Running the Vicuna-33B/13B/7B Chatbot with FastChat
Introduction
The Vicuna chatbot is an open-source conversational AI model trained using fine-tuning LLaMA on user-shared conversations collected from ShareGPT. It has demonstrated remarkable performance, surpassing other models such as OpenAI ChatGPT, Google Bard, LLaMA, and Stanford Alpaca in more than 90% of cases. This case study will guide you through initializing the environment and running the Vicuna-13B chatbot using the FastChat inference framework.
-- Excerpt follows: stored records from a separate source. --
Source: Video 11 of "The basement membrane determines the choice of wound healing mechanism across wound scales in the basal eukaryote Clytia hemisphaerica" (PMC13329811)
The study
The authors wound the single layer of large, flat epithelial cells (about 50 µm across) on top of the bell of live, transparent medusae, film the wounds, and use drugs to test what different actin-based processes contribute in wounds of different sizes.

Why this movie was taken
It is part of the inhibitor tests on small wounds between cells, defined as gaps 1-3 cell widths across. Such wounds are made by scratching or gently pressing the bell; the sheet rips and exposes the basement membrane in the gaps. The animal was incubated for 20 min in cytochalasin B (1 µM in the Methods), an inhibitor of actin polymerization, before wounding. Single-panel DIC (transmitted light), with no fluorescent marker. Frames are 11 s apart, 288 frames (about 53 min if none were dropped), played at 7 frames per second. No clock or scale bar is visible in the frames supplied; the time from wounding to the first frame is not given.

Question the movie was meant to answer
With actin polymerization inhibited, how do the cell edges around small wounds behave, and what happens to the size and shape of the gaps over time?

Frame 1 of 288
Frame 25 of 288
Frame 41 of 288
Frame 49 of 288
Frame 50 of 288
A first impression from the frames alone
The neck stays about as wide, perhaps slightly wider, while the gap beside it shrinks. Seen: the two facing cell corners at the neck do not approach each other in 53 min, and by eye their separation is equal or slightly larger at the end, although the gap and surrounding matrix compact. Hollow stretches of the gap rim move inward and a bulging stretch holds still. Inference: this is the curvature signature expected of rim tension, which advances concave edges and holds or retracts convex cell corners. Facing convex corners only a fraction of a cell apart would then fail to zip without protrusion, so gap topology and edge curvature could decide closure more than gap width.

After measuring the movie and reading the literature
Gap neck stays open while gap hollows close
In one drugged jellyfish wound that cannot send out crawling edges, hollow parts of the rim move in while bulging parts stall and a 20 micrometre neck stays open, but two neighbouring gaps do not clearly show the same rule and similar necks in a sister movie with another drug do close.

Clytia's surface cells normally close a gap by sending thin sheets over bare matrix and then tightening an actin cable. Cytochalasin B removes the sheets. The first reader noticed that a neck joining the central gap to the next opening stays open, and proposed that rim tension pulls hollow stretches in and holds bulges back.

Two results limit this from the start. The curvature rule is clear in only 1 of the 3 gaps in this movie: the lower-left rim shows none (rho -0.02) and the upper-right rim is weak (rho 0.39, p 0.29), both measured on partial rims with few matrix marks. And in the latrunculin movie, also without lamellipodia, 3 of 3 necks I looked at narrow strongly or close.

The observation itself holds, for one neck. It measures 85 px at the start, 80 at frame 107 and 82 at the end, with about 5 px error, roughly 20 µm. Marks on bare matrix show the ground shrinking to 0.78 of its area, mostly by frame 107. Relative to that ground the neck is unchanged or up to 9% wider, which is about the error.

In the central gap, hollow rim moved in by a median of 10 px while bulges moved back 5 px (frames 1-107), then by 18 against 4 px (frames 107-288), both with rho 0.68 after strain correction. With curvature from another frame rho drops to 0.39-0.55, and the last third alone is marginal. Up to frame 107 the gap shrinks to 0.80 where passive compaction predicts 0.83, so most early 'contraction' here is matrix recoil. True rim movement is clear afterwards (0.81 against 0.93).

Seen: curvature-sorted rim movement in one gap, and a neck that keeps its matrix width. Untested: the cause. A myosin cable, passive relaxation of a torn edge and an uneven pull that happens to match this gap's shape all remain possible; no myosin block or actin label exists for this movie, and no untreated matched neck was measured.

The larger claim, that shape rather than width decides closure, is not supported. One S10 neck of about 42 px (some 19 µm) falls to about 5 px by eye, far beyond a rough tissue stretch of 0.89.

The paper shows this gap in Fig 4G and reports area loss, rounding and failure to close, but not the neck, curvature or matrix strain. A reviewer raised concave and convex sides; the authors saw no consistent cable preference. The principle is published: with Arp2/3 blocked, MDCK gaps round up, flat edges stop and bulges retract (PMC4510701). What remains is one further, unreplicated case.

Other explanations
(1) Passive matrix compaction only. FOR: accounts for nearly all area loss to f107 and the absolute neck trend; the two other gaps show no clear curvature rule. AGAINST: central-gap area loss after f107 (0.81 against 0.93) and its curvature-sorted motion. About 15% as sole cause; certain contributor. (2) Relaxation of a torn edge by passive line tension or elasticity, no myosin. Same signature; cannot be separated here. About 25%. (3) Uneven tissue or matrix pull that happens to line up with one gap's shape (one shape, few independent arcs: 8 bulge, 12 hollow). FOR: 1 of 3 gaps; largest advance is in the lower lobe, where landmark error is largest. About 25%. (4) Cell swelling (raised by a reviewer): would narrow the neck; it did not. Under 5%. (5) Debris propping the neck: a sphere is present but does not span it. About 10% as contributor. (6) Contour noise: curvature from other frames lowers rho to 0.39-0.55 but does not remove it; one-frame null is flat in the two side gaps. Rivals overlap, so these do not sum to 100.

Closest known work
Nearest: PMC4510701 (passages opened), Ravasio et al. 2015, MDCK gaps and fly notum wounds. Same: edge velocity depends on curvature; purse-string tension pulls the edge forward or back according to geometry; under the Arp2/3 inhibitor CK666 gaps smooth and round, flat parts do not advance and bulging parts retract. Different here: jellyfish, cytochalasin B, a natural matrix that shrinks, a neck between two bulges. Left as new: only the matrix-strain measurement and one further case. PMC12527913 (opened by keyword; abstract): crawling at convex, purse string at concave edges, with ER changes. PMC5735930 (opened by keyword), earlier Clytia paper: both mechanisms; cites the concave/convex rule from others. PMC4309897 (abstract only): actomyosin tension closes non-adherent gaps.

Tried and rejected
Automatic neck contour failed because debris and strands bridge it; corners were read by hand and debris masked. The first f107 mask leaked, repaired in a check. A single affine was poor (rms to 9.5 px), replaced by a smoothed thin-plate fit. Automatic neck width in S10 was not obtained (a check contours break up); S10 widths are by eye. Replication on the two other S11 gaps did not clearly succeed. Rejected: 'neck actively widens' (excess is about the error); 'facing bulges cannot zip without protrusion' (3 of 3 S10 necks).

Model and Software References:
- Vicuna Blog: [https://lmsys.org/blog/2023-03-30-vicuna/]
- FastChat GitHub Repository: [https://github.com/lm-sys/FastChat]
Installation and Setup
# Create conda environment
# conda create -n [env_name]
conda create -n chatbotDemo
# source activate [env_name]
source activate chatbotDemo
# Install required packages
conda install pip
pip3 install fschat
Loading up the environment
You may activate the prepared environment at any time by running the following:
# source activate [env_name]
source activate chatbotDemo
Launch a chatbot with one GPU
To run the Vicuna chatbot using a GPU, execute the following command:
# request 4 core, 50 GB RAM, 3g.40gb GPU resource with interactive shell
srun -p gpu --gpus 3g.40gb:1 -c 4 --mem 50000 --pty bash
source activate chatbotDemo
python3 -m fastchat.serve.cli --model-path /pfss/toolkit/vicuna-13b --style rich
python3 -m fastchat.serve.cli --model-path /pfss/toolkit/vicuna-13b-v1.3 --style rich
# a smaller version Vicuna-7B is also provided
python3 -m fastchat.serve.cli --model-path /pfss/toolkit/vicuna-7b --style rich
# vicuna 33b model requires more resources
# request 16 core, 100 GB RAM, a100 GPU resource with interactive shell
srun -p gpu --gpus a100:1 -c 16 --mem 100000 --pty bash
python3 -m fastchat.serve.cli --model-path /pfss/toolkit/vicuna-33b-v1.3 --style rich
Launch with CPU
If you prefer to run the chatbot on a CPU (requires around 60GB of CPU memory), follow these steps:
# request 4 core, 70 GB resource with interactive shell
srun -p batch -c 4 --mem 70000 --pty bash
source activate chatbotDemo
python3 -m fastchat.serve.cli --model-path /pfss/toolkit/vicuna-13b --style rich
Conclusion
Following these steps, you can successfully set up and run the Vicuna-13B chatbot using the FastChat inference framework. Feel free to explore fine-tuning the model and evaluating the chatbot using the resources available on the Vicuna-13B website.